[Source records]
☆ ☆ ☆ ☆ ☆ ☆ ☆
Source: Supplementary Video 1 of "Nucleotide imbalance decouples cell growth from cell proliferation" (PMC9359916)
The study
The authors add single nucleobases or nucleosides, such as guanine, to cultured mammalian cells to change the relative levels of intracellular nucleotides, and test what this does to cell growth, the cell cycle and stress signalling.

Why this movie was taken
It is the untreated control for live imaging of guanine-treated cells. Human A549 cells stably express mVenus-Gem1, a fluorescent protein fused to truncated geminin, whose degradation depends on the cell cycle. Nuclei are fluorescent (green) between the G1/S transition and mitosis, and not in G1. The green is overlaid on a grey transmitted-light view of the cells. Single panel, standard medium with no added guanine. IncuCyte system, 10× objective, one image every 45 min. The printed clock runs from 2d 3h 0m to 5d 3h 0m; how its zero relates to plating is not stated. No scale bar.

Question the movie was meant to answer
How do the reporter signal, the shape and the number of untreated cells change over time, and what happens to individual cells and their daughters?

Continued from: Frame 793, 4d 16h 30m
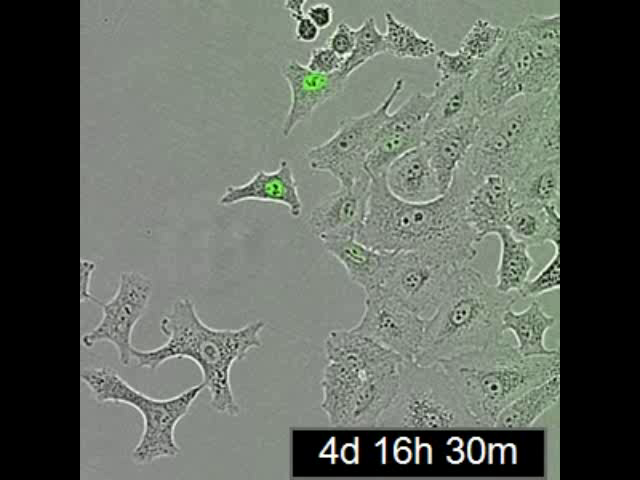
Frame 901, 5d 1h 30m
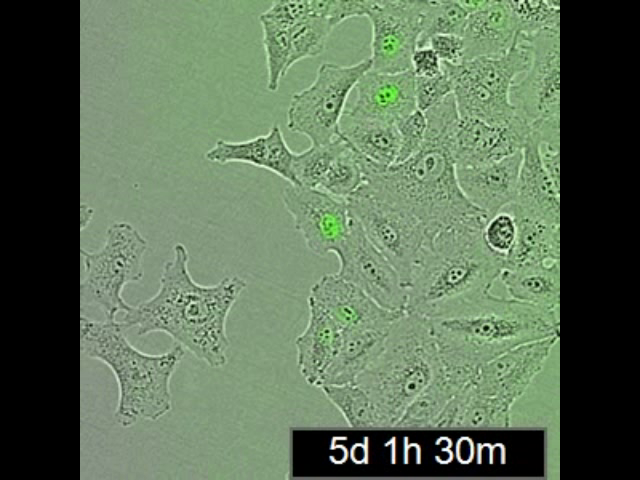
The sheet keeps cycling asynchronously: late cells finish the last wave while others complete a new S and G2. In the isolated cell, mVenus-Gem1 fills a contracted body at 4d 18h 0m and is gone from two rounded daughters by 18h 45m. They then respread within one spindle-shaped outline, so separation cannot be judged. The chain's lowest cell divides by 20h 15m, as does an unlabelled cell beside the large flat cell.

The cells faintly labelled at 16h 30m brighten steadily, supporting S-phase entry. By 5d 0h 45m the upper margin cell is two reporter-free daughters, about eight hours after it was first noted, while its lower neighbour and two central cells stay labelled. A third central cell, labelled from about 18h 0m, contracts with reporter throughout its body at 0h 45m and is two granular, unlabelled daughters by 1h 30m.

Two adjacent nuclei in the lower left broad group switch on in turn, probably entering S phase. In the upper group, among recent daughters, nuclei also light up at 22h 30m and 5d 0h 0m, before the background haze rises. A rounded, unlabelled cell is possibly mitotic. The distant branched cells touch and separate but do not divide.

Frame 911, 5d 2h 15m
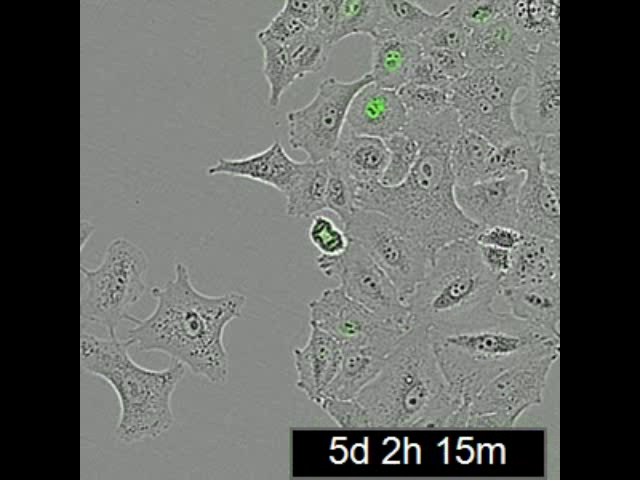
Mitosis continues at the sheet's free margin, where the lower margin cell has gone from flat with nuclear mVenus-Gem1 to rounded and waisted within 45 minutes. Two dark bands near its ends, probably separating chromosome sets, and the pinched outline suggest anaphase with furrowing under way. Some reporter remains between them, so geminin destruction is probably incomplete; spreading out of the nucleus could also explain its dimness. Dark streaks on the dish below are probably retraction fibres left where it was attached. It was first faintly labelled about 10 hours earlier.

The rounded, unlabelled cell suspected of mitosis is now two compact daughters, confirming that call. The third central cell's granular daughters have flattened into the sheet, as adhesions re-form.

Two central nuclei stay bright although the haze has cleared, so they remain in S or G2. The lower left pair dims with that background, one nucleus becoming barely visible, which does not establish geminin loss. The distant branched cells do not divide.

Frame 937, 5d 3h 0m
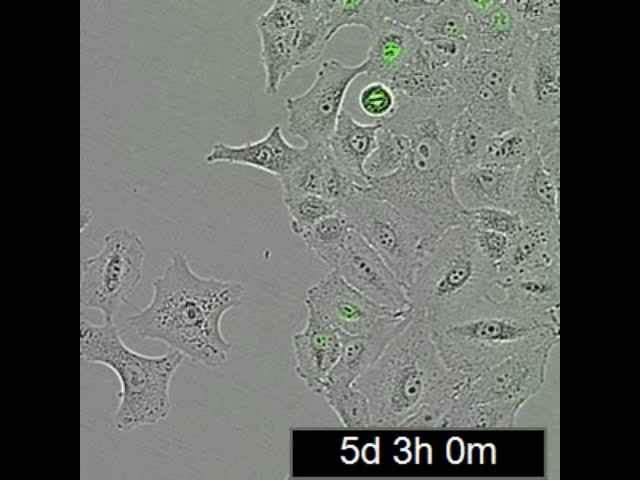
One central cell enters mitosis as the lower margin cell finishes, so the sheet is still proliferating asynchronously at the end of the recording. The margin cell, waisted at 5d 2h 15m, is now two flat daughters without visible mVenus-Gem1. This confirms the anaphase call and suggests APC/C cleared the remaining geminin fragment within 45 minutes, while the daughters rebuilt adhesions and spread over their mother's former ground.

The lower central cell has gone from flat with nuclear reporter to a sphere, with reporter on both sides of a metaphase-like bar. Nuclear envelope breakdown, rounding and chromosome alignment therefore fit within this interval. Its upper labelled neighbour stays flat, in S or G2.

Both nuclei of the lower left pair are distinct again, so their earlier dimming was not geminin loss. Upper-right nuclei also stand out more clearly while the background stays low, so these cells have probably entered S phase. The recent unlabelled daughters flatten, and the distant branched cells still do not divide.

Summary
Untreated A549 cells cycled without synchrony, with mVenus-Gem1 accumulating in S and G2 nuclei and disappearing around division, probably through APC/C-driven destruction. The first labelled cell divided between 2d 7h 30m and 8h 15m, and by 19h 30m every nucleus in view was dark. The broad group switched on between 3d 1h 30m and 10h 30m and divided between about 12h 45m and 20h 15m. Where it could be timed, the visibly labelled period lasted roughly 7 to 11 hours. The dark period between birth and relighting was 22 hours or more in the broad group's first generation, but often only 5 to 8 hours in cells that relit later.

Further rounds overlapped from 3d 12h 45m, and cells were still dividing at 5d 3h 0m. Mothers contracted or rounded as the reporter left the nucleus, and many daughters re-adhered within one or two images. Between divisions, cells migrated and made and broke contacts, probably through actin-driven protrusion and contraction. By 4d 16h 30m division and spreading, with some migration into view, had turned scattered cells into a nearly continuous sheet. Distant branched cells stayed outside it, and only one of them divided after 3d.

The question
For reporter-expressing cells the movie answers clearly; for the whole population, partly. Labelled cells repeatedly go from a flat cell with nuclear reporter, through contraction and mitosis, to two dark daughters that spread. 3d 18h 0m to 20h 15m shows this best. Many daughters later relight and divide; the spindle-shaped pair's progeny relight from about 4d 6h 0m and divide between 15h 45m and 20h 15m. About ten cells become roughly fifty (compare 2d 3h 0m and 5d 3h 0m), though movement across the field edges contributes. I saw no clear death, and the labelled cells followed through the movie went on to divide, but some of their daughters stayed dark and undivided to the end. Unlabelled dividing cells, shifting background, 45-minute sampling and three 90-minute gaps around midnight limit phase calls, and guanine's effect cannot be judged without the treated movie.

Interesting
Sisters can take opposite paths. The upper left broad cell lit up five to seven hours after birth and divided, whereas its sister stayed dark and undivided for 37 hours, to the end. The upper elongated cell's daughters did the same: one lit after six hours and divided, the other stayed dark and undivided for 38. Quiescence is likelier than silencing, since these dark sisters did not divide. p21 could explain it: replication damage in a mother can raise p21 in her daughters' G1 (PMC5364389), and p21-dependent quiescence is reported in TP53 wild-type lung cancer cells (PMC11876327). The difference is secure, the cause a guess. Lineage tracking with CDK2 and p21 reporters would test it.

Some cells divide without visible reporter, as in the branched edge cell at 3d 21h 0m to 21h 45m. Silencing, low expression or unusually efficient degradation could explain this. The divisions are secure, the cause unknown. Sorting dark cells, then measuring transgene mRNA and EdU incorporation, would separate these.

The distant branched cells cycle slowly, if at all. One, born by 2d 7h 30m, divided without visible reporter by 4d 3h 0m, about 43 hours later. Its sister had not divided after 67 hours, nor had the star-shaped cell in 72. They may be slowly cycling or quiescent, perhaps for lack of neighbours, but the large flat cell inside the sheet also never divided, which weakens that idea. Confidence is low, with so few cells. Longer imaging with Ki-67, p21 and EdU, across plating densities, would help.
☆ ☆ ☆ ☆ ☆ ☆ ☆
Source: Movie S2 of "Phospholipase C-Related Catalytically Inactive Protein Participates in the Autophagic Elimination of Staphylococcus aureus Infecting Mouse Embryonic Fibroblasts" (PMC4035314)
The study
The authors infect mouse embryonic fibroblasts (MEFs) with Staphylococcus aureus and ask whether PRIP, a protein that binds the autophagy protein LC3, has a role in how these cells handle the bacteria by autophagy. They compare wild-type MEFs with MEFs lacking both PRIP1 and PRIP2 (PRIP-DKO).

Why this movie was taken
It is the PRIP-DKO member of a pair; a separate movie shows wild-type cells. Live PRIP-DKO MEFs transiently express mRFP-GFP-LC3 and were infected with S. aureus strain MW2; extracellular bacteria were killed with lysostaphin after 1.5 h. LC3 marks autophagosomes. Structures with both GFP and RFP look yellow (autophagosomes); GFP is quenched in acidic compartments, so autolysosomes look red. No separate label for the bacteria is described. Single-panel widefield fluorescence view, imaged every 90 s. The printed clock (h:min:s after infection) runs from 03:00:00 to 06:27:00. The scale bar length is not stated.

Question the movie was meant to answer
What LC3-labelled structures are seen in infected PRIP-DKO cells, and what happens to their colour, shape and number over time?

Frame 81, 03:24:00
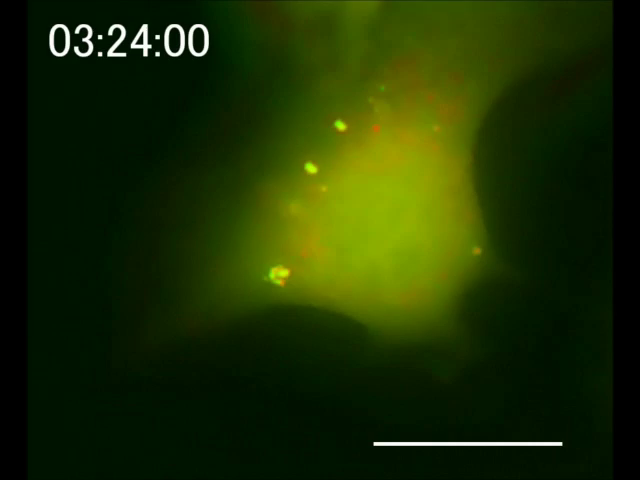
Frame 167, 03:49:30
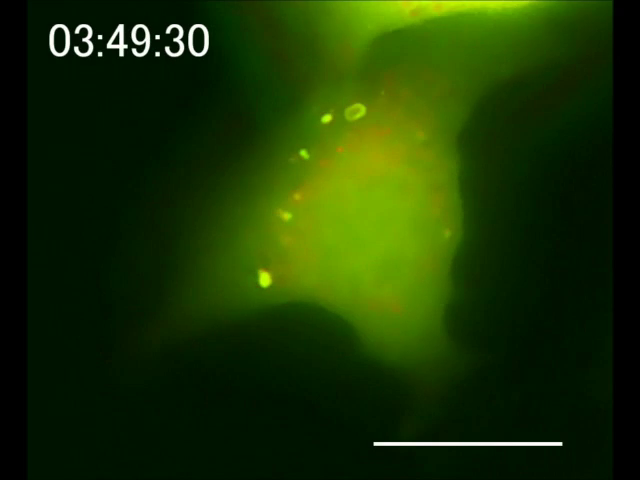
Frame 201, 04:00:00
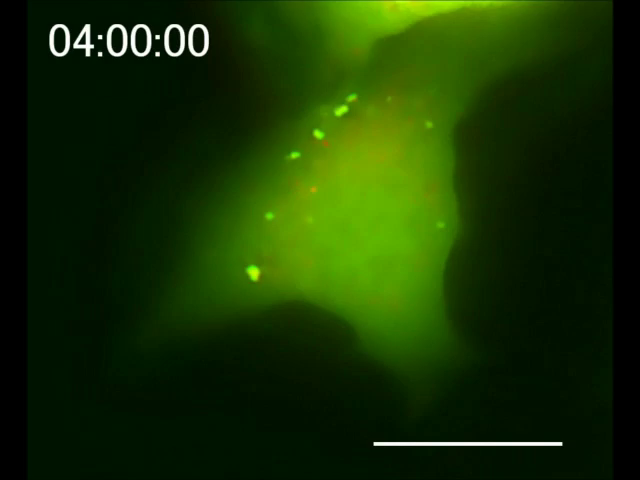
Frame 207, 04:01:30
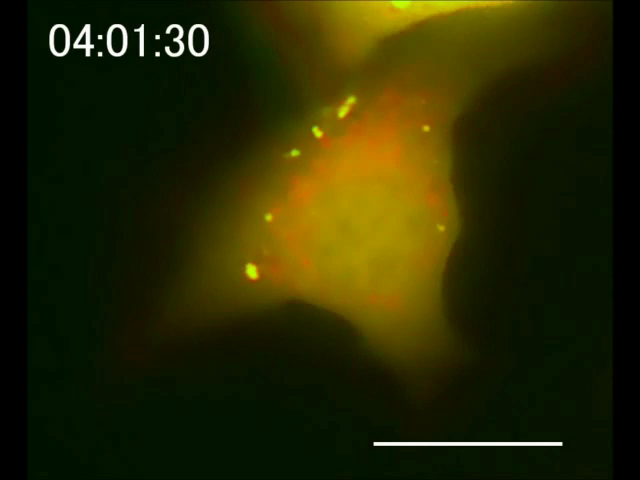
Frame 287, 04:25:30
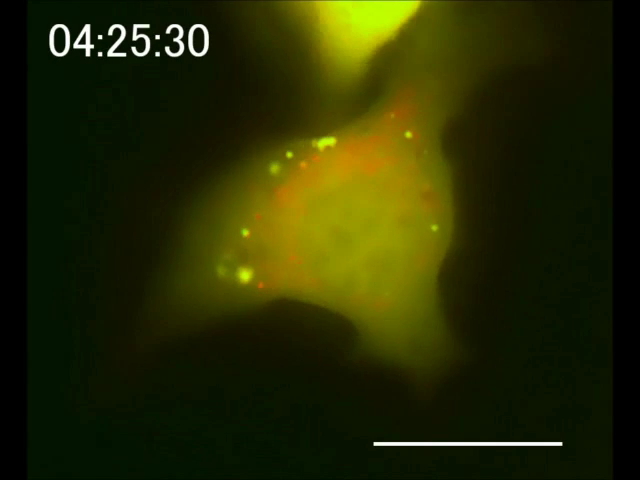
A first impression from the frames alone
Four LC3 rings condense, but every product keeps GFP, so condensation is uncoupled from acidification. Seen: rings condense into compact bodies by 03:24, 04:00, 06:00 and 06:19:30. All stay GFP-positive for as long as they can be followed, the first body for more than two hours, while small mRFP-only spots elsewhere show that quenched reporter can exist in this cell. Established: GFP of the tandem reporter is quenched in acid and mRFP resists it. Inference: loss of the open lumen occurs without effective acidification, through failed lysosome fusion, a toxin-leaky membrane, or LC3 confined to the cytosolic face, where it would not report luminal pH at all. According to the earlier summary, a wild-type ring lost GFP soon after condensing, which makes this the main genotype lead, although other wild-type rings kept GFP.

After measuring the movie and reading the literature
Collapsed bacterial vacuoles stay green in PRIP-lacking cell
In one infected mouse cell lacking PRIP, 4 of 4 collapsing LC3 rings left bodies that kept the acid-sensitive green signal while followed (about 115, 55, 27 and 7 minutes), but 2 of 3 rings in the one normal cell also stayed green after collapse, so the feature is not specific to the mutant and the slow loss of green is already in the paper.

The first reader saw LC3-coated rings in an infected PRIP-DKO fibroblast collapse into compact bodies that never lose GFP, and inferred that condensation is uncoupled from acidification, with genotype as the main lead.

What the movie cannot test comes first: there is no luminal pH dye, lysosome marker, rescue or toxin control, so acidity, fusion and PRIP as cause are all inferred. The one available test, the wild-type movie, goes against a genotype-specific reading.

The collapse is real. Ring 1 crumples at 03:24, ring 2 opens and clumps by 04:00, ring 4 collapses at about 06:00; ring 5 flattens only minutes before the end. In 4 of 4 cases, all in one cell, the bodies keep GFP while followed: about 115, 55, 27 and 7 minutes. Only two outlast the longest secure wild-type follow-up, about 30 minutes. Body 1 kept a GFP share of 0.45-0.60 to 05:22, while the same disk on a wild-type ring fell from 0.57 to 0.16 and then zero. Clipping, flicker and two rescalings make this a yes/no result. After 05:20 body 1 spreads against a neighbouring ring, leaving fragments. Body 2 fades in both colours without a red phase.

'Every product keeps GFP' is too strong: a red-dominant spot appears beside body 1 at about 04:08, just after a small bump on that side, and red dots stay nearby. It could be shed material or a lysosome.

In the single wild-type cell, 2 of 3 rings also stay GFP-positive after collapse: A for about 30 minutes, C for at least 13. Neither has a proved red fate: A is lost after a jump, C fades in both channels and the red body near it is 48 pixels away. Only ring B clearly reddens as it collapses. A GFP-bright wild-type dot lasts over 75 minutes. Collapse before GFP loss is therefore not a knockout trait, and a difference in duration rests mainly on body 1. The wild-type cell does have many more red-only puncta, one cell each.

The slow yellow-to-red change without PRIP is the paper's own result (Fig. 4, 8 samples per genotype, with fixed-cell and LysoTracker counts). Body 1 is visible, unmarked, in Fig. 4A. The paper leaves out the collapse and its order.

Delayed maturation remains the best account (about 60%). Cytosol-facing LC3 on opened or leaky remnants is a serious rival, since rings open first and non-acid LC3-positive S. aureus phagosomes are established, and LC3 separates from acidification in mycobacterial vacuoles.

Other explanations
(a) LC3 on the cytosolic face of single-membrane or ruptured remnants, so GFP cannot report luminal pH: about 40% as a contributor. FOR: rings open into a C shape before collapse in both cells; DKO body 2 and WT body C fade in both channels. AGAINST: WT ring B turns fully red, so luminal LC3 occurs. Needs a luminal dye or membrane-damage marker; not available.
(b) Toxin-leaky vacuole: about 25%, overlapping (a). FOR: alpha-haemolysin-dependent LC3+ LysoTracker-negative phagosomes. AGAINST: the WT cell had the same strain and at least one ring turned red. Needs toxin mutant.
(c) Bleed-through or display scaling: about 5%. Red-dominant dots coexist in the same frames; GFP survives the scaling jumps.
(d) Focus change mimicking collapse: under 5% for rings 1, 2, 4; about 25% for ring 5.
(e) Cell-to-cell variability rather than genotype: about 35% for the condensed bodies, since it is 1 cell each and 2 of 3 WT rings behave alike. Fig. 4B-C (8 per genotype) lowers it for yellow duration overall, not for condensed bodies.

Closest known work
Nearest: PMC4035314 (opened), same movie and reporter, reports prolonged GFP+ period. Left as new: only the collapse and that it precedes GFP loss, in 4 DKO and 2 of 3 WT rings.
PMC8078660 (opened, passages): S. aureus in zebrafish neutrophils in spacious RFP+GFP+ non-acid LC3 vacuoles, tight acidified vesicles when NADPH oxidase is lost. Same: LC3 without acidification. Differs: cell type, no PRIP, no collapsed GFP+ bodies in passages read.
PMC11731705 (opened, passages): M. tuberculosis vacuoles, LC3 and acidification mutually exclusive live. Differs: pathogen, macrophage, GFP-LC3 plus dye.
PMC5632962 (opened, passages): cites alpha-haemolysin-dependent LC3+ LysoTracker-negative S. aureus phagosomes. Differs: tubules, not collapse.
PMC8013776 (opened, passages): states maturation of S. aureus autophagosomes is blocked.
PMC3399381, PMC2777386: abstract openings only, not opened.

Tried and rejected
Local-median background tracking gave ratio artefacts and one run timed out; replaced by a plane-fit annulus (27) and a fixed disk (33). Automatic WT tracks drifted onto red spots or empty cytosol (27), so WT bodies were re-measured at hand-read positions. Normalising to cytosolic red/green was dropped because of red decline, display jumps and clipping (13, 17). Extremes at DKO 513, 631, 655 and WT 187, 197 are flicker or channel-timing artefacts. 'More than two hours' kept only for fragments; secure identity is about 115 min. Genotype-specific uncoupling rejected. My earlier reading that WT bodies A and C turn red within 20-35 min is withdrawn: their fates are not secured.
☆ ☆ ☆ ☆ ☆ ☆ ☆
Wherever a line above contains "number", copy that line.

How do the reporter signal, the shape and the number of untreated cells change over time, and what happens to individual cells and their daughters?
What LC3-labelled structures are seen in infected PRIP-DKO cells, and what happens to their colour, shape and number over time?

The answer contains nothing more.